The village women circle around her and judiciously dust the dirt from her. I watch her allow the many hands touch her. By the time the women finish not a speck of earth remains on her. The village men and children break into exuberant song and welcome us as we proceed back to the cemetery gates. 

She thinks that this is about respect for a weird tradition. An obligation she will fulfil and can then forget. But she feels more obligated, not less. Her mother tried to prepare her but she had not believed. 

She cannot contain herself any longer.  As we slowly pass through the cemetery gates she turns to a village woman walking beside her.  The woman is similar in age to herself.

 ‘What has gone on here?’ She says. ‘My mother told me she would explain when I got home but I’d like to know now. There is something important here that I am missing.’

‘Your mother must have worried about frightening you for her not to tell you,’ comes the woman’s reply, ‘are you sure you want to know right now?’

‘I think so.’ She says.

‘Rest here with me then.’ The woman says, indicating a nearby low bench.  ‘I will ask you a question, then you ask me one, alright?’ They sit down together, each half turned towards the other. A calm descends over them despite the festivities that are beginning.

‘What do you do?’ The village woman asks her with great softness. ‘Do you follow in your mother’s footsteps?’

‘I do. Like her I am a nurse. What do you do?’ She hopes to deflect the conversation away from herself. She wants some time for her mind to catch up.

‘I am a nurse to, like you and the women here in this village today. Most of us do not live here. Over many generations we have spread to all parts of the world but we come here once in every generation, with our men and children. We come when the women of your family visit. My mother tells me of when your mother came. My grandmother tells of when your grandmother came.’ 

She is silent so the village woman continues with another question.

‘Do you know who we buried here, in this cemetery?’ She moves to put her arm around my precious descendant. 

‘Soldiers, aren’t they?’

‘No. They are the women from this village. Carer is a good name for what they were at the start. The soldiers, who they tended, lie in unmarked graves beneath our fields. You are not the only one to think the graves belong to soldiers, we choose to let people believe it is so.’ 

The village woman pauses, watching her, still holding her, waiting for her question. One does not come so the woman starts speaking again.

‘That long time ago soldiers were left to die where they fell. No one knew any better. Here is where that changed. Tell me, are you good, good at nursing?’ 

‘I am. It is all I have ever wanted to do.’ She answers.

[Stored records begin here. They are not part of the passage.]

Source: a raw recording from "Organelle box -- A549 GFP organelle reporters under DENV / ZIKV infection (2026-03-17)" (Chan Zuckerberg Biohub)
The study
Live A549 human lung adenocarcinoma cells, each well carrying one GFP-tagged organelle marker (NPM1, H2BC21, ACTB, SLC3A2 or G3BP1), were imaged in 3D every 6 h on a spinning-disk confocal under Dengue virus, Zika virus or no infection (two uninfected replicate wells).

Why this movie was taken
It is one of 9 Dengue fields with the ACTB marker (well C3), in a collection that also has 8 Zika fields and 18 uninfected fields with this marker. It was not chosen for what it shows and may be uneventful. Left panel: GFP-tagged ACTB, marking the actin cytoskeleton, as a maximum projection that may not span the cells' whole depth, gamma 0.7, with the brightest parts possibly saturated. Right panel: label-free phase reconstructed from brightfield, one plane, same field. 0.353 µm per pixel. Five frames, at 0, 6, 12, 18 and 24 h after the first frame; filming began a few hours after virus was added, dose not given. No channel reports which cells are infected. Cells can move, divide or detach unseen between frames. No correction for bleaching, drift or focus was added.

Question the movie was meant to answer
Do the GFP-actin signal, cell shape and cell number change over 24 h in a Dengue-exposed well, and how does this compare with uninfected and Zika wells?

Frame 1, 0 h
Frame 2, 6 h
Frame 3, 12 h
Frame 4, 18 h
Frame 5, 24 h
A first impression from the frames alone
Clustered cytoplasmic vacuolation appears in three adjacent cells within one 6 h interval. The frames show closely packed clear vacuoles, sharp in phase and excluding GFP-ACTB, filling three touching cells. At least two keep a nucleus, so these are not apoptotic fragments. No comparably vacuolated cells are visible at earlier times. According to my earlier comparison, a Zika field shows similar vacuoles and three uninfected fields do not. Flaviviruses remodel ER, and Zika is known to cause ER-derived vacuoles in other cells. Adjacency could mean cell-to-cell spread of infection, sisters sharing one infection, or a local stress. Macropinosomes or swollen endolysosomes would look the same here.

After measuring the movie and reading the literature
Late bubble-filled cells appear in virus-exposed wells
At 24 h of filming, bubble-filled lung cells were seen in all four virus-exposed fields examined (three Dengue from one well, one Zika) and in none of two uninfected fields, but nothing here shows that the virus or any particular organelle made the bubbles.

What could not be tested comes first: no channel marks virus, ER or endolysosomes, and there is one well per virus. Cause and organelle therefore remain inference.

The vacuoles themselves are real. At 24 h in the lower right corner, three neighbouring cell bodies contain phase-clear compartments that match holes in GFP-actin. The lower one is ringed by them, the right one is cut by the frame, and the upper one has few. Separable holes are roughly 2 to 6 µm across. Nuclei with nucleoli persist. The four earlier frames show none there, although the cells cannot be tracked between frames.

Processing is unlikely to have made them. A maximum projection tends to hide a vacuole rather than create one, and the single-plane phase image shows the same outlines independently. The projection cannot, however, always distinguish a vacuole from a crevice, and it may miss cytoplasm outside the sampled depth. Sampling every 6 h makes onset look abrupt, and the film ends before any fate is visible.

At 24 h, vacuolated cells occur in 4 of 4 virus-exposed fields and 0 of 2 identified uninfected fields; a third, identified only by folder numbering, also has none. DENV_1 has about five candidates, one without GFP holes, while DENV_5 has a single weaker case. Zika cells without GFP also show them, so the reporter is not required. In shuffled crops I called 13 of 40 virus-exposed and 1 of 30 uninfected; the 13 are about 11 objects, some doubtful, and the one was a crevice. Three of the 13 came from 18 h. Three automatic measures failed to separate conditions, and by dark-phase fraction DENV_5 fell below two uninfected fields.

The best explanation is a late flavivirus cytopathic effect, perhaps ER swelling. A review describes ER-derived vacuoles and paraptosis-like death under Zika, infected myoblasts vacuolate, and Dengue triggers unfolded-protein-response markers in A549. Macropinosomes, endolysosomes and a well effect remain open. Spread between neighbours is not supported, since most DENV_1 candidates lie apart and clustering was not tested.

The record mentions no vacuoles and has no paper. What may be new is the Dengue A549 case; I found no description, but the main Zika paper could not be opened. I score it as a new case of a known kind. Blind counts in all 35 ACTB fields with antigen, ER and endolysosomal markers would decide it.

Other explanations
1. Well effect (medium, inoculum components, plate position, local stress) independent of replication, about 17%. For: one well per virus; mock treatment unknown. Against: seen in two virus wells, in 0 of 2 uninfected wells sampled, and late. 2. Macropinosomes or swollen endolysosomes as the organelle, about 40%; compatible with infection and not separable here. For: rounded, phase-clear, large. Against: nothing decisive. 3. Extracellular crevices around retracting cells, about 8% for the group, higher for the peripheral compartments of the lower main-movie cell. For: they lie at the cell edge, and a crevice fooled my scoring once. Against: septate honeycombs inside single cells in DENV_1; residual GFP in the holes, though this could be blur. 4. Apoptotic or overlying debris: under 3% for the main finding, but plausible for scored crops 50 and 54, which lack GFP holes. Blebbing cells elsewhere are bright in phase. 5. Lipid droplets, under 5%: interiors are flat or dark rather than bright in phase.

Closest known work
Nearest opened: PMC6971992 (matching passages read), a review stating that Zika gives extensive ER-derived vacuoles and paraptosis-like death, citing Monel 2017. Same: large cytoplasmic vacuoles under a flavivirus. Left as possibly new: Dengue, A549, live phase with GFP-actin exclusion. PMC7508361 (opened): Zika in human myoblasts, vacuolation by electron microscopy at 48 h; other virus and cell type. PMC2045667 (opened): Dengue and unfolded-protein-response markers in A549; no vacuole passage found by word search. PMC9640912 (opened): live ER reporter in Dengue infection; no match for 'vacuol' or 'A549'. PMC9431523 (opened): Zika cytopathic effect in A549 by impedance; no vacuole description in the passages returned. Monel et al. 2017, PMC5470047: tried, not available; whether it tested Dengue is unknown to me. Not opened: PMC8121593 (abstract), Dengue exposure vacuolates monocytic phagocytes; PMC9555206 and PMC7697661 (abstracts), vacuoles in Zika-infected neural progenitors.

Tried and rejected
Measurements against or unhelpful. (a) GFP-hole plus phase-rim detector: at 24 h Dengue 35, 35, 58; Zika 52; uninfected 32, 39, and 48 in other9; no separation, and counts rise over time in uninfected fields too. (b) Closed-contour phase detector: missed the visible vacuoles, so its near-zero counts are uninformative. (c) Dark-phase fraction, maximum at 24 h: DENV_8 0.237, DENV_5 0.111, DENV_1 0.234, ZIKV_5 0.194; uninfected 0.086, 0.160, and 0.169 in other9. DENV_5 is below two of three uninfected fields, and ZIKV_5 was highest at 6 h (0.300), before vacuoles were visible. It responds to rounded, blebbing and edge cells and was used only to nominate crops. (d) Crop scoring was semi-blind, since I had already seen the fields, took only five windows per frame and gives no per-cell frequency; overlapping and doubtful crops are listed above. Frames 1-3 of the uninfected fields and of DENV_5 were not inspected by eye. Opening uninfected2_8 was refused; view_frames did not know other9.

‘That is how it is with me, with the women of this village. Your ancestor, buried here with our women, made us this way. She dared us, furnished us with the courage to face the pain of others. We do not forget her. Today we see her again, beside you. From today you will see her too. You will see her beside your mother and you will see her beside your daughter when you have her.’ 

‘You mean she is she here, now?’ My girl says, her face pale. She raises her hand to her mouth and draws a breath through her open fingers.

‘Of course.’ They stand up from the bench together, arm in arm, and turn towards me.

‘So this is why I had to come, so I could see her?’ She whispers.

‘Yes, but also you had to come so that I could see her. You had to come. Your mother had to come so that my mother could see. My daughter will see her when your daughter comes.’

‘But what does it mean?' She whispers back to the village woman, still looking at me.

‘Nursing is within you, always was. It is also that way for me. But seeing her, bringing her to us, ensures that what started here will go on. It will be passed on, taught, shared, never forgotten.' With that said, without any further questions, the three of us move off to join the celebrations.

She knows now. Knows that since me there has been a woman in every generation of my family. She knows that my brave friends from a time long ago have had a woman in each generation of their families. She knows our vocation started here. She knows now how it continues on.